Go through the entries one line at a time, and gather every line that has the word "Plasmodium".
Recorded information section start
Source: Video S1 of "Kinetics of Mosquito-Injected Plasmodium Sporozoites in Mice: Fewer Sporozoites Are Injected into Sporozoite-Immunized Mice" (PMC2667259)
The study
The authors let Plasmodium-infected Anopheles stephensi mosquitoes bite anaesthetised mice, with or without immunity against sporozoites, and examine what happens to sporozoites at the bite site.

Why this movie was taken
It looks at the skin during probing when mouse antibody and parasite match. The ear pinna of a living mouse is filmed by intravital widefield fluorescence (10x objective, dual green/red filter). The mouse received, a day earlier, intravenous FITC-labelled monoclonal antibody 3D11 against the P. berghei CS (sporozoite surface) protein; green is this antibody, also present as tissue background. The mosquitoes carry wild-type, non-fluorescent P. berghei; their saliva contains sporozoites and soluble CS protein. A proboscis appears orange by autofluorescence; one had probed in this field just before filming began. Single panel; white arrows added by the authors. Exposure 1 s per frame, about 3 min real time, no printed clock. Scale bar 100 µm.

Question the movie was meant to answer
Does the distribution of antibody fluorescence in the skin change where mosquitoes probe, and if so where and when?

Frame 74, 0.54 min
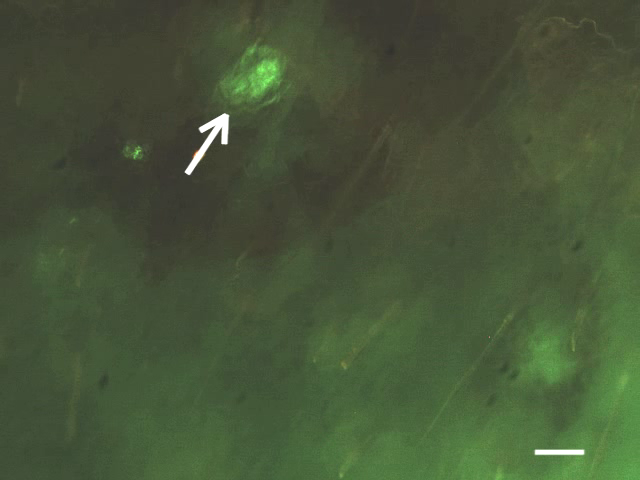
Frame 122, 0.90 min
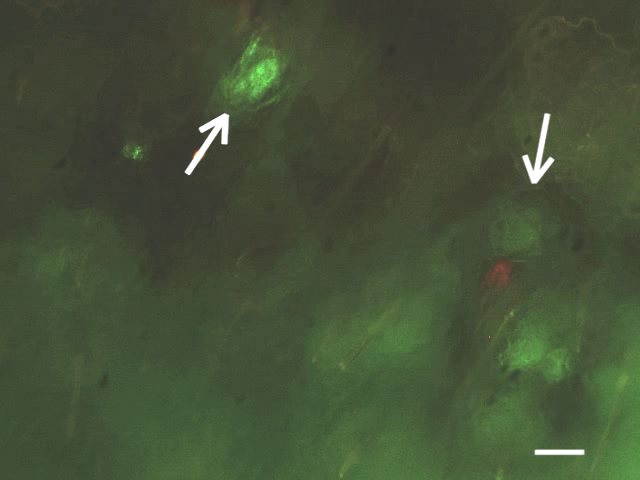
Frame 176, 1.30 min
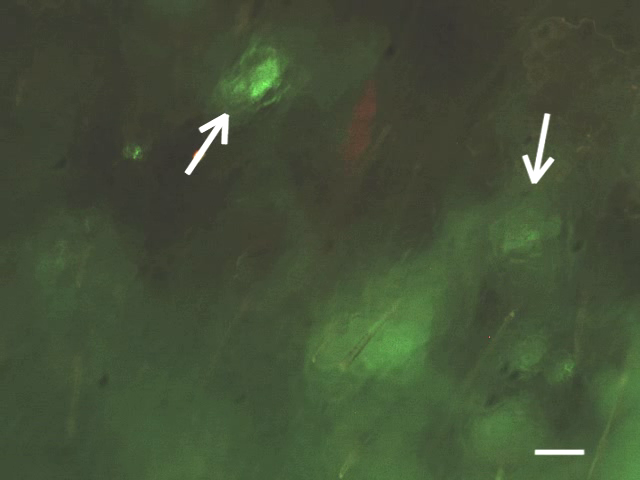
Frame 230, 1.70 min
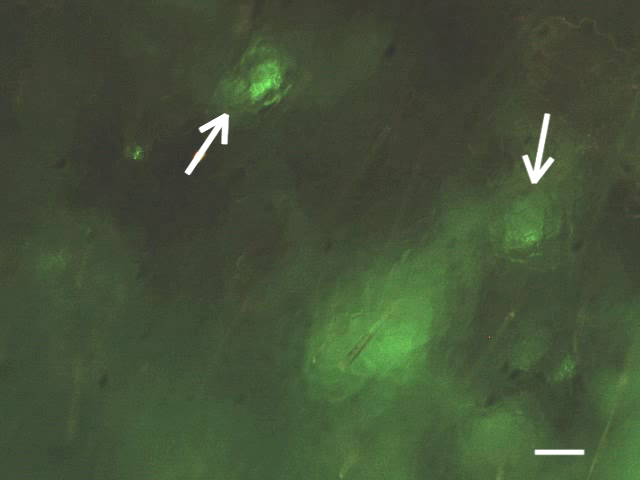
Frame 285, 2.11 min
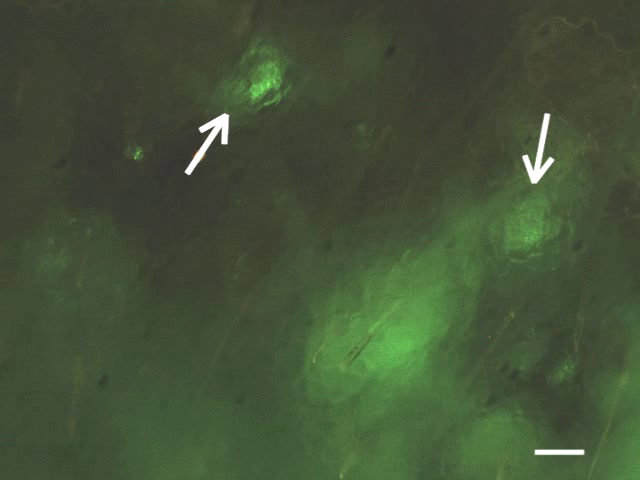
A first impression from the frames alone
A single new antibody patch splits into two adjacent lobes with opposite fates. Seen: the patch that brightens abruptly at 0.54 min resolves into two lobes by 0.85-0.90 min. The larger lobe fades to almost nothing by about 2 min, while the small granular lobe beside it persists to 3.00 min and strengthens slightly. Because the lobes lie within roughly 100 µm, a shared focus or illumination change is a poor explanation for opposite trends. Inference: one probe may leave both unbound or loosely complexed antibody, which disperses, and a compact antigen-rich focus, which is retained. The focus could be cross-linked soluble CS, a clump of antibody-coated sporozoites, or antibody in a confined puncture track.

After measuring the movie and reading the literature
One probe leaves fading and lasting antibody patches
At one of the places where a mosquito probed a mouse carrying fluorescent anti-parasite antibody, the bright patch split into two neighbours: one almost faded away, while a small speckled one stayed in place to the end of the film.

No test that could settle the mechanism (a z-stack, bleaching, or fluorescent parasites) can be run on this movie, and everything below concerns one patch at one probing site.

When a mosquito probes skin carrying labelled antibody against the parasite coat, the source paper shows green densities and reads them as immune complex. This patch, at lower right, is one the authors neither arrow nor describe. It appears about 0.5 min into the movie and by 0.8-0.95 min has resolved into two lobes 60 µm apart. At the end the larger is almost lost in the surrounding skin and the smaller is a cluster of sharp granules. Drift is about a pixel, the lobes are not saturated and remote skin dims only about 9%.

'Opposite fates' is too strong. Both lobes fade at the same rate from 56 to 90 s and their mean excess is equal until about 120 s. The granules do not brighten; they stand out more because the tissue around them darkens. A fairer description is a shared haze that clears, leaving a granular deposit in one lobe only.

The proboscis crossed the future large lobe and ended at the future small lobe, where green rose first. That suggested retention at the tip and loss along the track. The other fresh site speaks against it: its lasting patch lies on the shaft path, roughly 260 µm from the furthest visible end. The rule fits one site of two, and I withdraw it.

What remains most likely is a mixture of loosely held antibody, which dispersed, and a compact deposit, which stayed. The main rival is a change in depth. The large lobe fades in place without a wider halo, but nearby dark spots also lose some contrast, so this is not excluded. The granules sit beside a hair base; in the uninfected control one probe beside a hair base left no granular patch. Neither of two negative controls has a comparable focal gain, though one of them dims by more than half. A diffuse pool far from any visible proboscis also brightened and faded, so simple fluid movement may explain the fading lobe.

The paper reports the precipitate and supports complex formation by staining afterwards. Its Figure 5 shows the early patch and the late remnant, unmarked. Neither it nor the other papers opened describes part of such a signal being lost while part remains. It is a single, small addition to a known effect.

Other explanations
1. Depth or optical change: the large lobe sinks, is compressed or covered, about 25%. FOR: single 10x widefield plane; tissue darkens and deforms during probing; dark spots beside the large lobe lose relative contrast, 0.20 to 0.12. AGAINST: its pattern fades in place, no wider halo, and granules 60 µm away stay sharp. Not excluded without a z-stack.

2. Antibody fluid trapped at a hair opening or between surface cells, about 15%. FOR: the small lobe sits by a hair base; the second site shows polygonal outlines. AGAINST: in S3 a proboscis came beside a hair base and only a thin outline, no granular patch, appeared: 0 of 1.

3. Displacement of labelled fluid, no antigen needed, for the large lobe only. Not excluded. A pool about 290 µm away brightens as the lobe fades (99 to 159, then 119) with no detected orange closer than about 117 px (230 µm) during its rise. Controls show no equivalent, one movie of each kind.

4. Bleaching, saturation, drift, compression: under 5%.

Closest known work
PMC2667259 (source, opened) is nearest: same experiment, same tip precipitate; left as new is only that part of one such density fades within about a minute or two while a granular part lasts. PMC6737240 (Vanderberg 2019 letter, opened): sporozoites trapped in immune complexes with soluble CSP; no kinetics in the passages read. PMC6737248 (reply, search extract only): agglutination at high antibody levels. PMC3521732 (Choumet 2012, opened): saliva bubbles at each mouthpart movement, several sporozoite pools, saliva later dispersed or near hair follicles; no labelled antibody. Five searches were run; none returned a live record of an antibody patch dividing into lasting and lost parts.

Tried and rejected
Tip-versus-track rule: fits 1 of 2 fresh sites, withdrawn. Opposite whole-lobe trends: absent before about 120 s. True brightening of granules: raw values flat. Large lobe displaced or defocused: not seen, but mild depth change stays possible. Focal gains in controls: none comparable. S5 as analogue: no comparable patch. My second-site ROI in checks was placed too low and is not used; the 89 to 159 rise there is from a check. Automatic red detection after frame 72 in a check picked up background and is not used.
Recorded information section end
■ Solution to this task
Source: Video S1 of "Kinetics of Mosquito-Injected Plasmodium Sporozoites in Mice: Fewer Sporozoites Are Injected into Sporozoite-Immunized Mice" (PMC2667259)
The authors let Plasmodium-infected Anopheles stephensi mosquitoes bite anaesthetised mice, with or without immunity against sporozoites, and examine what happens to sporozoites at the bite site.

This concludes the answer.